With the Javascript and KVM policies I can make sure that when the first call goes through to the backend all subsequent calls are being served with the 'old' cache.

Not applicable

@Bart Waardenburg

Could you provide code snippet related to Response Cache policies along with corresponding step configured as part of the endpoints. Provide detail of additional response policy as well.

@Bart Waardenburg

Interesting problem.

You wrote

So for example it has been running fine and updating the cache data every minute at 18:00 and then suddenly returns data from 16:31 and will start running fine again a couple minutes later without intervention.

A couple questions:

  1. This is while the system is serving 2000 requests per minute, is that right?
  2. how do you know the data is old? How do you know it is from 16:31?
  3. Is it possible that there is an intervening caching layer between the client and Apigee Edge, that is caching the response and returning old data? Have you set the cache headers (like Cache-Control: max-age=<seconds>) in the response that is sent from Apigee Edge so that any network devices between the client and Apigee (even browsers) know when to get fresh data?
  4. Can you reproduce the problem easily?
  5. You said "our logging shows"... What logging do you use on the backend? Do you have a high-throughput log aggregator like Stackdriver or Splunk that you can send data to, from the Apigee proxy? I'm thinking that correlating the logs from the backend with the logs from the proxy side, you will clearly see the exact request during which the problem occurs.

  1. This is while the system is serving 2000 requests per minute, is that right? Correct
  2. how do you know the data is old? How do you know it is from 16:31? The source feed provides a timestamp and this timestamp is also returned to our users.
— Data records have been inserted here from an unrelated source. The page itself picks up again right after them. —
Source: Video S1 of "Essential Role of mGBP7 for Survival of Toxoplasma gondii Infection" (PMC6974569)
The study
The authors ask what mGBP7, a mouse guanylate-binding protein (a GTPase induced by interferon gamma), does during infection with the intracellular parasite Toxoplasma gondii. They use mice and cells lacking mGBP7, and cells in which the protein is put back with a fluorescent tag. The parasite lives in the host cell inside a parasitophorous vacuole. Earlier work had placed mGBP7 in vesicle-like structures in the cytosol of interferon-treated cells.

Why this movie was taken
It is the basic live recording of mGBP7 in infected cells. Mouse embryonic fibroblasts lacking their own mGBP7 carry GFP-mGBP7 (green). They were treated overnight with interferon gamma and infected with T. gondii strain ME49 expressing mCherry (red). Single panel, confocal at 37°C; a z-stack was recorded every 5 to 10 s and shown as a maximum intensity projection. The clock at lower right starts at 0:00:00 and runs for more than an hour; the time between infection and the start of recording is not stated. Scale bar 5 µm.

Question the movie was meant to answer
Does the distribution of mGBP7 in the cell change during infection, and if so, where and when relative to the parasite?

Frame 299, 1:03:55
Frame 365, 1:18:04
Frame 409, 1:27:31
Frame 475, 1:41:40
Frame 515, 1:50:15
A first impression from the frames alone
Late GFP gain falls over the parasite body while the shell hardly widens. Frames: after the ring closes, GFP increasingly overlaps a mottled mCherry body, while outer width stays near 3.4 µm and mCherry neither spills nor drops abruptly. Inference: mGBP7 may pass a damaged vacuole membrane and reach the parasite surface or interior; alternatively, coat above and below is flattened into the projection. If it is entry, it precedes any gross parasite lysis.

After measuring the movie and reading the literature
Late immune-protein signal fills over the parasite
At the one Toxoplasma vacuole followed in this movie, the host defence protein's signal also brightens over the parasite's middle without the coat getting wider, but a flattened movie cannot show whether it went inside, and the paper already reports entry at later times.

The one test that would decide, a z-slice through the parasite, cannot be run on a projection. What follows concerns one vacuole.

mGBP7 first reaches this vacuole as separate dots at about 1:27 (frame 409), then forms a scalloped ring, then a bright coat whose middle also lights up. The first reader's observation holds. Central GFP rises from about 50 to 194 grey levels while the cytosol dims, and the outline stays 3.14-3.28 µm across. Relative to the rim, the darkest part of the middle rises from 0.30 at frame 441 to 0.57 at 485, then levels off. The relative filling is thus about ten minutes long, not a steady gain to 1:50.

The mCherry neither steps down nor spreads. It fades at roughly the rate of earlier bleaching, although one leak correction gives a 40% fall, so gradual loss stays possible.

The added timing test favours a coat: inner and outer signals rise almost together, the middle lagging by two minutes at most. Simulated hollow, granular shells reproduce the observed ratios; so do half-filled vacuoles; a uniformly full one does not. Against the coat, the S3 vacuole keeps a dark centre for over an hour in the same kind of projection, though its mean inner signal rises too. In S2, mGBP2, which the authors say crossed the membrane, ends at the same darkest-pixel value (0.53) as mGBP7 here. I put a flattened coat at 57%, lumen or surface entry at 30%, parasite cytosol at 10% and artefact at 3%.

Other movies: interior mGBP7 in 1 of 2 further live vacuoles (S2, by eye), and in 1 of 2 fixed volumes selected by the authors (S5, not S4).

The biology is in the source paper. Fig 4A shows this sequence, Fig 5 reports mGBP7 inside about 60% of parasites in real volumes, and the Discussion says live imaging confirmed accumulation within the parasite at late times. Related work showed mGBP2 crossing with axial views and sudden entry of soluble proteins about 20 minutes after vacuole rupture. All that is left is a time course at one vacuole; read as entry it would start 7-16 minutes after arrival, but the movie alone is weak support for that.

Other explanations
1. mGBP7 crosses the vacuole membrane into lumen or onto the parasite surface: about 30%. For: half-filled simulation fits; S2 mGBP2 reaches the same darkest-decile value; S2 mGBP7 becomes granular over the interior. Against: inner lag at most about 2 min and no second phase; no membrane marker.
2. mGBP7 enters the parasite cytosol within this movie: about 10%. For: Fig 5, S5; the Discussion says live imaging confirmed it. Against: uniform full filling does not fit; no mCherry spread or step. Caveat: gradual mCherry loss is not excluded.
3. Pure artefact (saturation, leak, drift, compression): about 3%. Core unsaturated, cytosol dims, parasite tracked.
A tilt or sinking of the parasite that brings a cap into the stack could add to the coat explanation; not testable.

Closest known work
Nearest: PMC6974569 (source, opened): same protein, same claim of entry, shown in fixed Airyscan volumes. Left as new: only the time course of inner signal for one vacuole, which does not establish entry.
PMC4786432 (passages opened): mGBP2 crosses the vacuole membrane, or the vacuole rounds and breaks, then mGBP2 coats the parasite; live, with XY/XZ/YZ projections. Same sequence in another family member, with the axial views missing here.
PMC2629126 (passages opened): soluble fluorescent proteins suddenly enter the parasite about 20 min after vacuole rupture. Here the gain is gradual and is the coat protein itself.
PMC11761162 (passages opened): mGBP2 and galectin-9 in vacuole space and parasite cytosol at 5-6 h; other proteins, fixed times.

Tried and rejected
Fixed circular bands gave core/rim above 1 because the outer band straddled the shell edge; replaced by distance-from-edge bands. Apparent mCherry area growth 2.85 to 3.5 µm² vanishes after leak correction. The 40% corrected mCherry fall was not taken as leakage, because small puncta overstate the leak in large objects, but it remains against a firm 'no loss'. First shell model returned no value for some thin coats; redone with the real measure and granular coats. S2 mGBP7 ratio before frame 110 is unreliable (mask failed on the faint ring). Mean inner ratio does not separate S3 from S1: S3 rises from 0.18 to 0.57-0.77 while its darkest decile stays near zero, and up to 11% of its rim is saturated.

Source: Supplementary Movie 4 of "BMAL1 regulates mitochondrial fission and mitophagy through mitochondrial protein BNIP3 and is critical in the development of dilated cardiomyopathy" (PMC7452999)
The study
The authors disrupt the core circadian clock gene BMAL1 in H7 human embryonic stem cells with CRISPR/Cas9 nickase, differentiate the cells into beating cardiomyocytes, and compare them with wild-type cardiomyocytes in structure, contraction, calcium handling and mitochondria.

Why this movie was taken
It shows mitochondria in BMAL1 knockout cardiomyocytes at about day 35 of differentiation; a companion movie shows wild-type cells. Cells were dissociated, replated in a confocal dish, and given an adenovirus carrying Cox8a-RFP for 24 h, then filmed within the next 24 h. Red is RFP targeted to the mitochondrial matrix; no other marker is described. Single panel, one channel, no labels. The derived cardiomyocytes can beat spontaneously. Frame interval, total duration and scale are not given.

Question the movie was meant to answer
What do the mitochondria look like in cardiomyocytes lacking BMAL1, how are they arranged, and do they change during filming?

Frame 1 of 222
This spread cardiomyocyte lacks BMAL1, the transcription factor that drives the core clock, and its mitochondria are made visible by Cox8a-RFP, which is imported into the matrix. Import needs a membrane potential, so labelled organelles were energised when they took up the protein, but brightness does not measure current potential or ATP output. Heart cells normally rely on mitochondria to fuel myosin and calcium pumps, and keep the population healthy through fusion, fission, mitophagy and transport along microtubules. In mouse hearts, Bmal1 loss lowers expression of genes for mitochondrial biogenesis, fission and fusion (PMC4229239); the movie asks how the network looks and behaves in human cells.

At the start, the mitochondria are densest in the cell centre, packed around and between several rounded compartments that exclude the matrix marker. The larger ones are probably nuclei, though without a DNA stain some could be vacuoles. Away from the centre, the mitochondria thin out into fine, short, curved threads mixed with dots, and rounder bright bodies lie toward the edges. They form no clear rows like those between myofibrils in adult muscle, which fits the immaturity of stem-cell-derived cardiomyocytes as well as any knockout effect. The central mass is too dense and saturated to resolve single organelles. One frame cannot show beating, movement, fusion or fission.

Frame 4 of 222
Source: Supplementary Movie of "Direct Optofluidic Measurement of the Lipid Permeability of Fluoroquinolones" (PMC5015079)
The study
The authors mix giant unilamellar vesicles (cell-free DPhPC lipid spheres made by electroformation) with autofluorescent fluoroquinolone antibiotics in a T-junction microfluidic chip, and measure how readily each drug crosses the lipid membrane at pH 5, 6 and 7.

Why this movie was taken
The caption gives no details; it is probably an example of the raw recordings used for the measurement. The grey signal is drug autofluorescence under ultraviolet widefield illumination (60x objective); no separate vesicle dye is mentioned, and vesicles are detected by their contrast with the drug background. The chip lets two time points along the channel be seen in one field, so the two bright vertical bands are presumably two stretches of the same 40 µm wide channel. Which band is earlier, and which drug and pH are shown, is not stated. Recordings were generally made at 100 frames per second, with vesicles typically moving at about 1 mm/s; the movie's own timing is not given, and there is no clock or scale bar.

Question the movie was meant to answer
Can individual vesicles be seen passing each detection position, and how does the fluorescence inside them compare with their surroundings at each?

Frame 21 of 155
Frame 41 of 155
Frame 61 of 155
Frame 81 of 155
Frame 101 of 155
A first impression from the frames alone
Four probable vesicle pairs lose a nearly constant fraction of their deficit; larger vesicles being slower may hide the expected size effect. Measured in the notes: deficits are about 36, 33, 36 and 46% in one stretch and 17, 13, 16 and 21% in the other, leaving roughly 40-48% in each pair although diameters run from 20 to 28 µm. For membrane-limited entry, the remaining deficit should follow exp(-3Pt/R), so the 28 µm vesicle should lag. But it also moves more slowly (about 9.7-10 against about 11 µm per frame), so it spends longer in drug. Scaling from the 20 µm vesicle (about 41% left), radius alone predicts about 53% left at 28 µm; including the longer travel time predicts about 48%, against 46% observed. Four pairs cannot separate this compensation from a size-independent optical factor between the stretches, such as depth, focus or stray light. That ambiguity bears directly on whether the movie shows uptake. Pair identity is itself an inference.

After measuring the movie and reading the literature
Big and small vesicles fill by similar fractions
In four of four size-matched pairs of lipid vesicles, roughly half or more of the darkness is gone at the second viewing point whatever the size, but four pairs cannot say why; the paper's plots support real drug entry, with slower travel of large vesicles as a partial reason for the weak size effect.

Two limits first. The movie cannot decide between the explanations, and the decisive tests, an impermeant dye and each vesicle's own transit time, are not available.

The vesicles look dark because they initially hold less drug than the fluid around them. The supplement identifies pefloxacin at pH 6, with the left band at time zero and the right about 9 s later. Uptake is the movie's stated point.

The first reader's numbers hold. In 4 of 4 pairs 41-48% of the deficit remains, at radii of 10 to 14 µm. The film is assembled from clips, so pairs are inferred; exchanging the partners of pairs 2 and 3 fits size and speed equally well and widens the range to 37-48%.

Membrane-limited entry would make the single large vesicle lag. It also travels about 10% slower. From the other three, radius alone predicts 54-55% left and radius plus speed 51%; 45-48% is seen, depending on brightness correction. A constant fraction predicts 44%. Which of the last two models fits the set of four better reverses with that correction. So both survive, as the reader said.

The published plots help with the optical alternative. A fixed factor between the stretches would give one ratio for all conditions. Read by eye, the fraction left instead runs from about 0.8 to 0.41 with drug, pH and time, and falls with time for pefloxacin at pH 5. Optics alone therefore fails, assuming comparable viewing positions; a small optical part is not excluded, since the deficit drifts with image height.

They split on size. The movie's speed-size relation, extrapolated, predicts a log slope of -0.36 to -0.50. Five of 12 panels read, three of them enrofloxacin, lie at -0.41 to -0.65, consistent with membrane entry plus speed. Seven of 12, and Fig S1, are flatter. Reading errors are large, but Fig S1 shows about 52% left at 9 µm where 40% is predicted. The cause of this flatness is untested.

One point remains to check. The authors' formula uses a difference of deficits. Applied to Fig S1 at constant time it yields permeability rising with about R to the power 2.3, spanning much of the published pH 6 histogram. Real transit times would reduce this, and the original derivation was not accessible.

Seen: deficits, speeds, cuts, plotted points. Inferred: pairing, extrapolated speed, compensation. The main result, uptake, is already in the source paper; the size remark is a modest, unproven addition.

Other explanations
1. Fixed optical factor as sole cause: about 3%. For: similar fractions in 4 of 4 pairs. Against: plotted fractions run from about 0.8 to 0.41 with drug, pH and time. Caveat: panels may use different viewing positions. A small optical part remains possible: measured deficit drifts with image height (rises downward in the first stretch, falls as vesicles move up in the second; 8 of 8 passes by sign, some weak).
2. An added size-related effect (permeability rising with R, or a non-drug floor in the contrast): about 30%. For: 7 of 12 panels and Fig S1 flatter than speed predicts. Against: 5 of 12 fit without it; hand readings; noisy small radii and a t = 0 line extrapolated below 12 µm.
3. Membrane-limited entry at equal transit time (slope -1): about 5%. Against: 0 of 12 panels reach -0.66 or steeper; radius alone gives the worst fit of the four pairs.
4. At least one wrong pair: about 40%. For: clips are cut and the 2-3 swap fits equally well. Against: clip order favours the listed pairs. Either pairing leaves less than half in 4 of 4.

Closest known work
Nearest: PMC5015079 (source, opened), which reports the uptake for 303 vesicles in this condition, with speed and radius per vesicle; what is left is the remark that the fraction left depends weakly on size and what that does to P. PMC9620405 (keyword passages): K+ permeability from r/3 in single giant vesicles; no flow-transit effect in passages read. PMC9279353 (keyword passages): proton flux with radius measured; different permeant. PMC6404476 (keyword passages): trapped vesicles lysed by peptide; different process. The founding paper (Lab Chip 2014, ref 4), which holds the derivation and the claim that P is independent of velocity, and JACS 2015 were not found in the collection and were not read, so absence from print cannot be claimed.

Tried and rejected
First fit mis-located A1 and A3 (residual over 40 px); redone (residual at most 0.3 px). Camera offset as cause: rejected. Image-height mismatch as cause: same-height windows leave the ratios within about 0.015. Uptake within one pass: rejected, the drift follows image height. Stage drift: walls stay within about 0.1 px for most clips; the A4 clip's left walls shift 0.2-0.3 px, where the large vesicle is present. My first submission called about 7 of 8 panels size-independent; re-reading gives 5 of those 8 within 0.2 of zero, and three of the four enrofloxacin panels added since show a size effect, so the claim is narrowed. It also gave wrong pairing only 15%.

We know the source is updating correctly because this timestamp is up to date every minute in our logging system.
  3. Is it possible that there is an intervening caching layer between the client and Apigee Edge, that is caching the response and returning old data? Have you set the cache headers (like Cache-Control: max-age=<seconds>) in the response that is sent from Apigee Edge so that any network devices between the client and Apigee (even browsers) know when to get fresh data? I have not set any cache control headers. It can't harm to add them.
  4. Can you reproduce the problem easily? No I have not been able to reproduce it.
  5. You said "our logging shows"... What logging do you use on the backend? Do you have a high-throughput log aggregator like Stackdriver or Splunk that you can send data to, from the Apigee proxy? I'm thinking that correlating the logs from the backend with the logs from the proxy side, you will clearly see the exact request during which the problem occurs. We're logging to Splunk from within Apigee, but I'm currently only logging the errors and the call that goes trough to the backend (for volume reasons). But I could start logging every call for a couple hours to see more detailed data.

We solved (evaded) the problem eventually. The problem was not related to the heavy load, but the size of the response which had to be cached (size and load always increased simultaneously due to the nature of the data).

Eventual solution from support:

Regarding caching issue - I've spent quite a lot of time looking into this and talking to Engineering team and I believe we may have found solution for it - basically at this point if the payload is bigger than 512kb message-processor may or may not cache it / properly propagate the cache across the cluster (inconsistent behaviour and this is a bug) however setting parameter "skipCacheIfElementSizeInKBExceeds" to higher value than 512kb seems to be fixing this problem (I tested this in my dev env with 2 message-processors).

Setting the property "skipCacheIfElementSizeInKBExceeds" to 2000 which forced the MP to cache payloads bigger than 2000kb in memory solved our issue.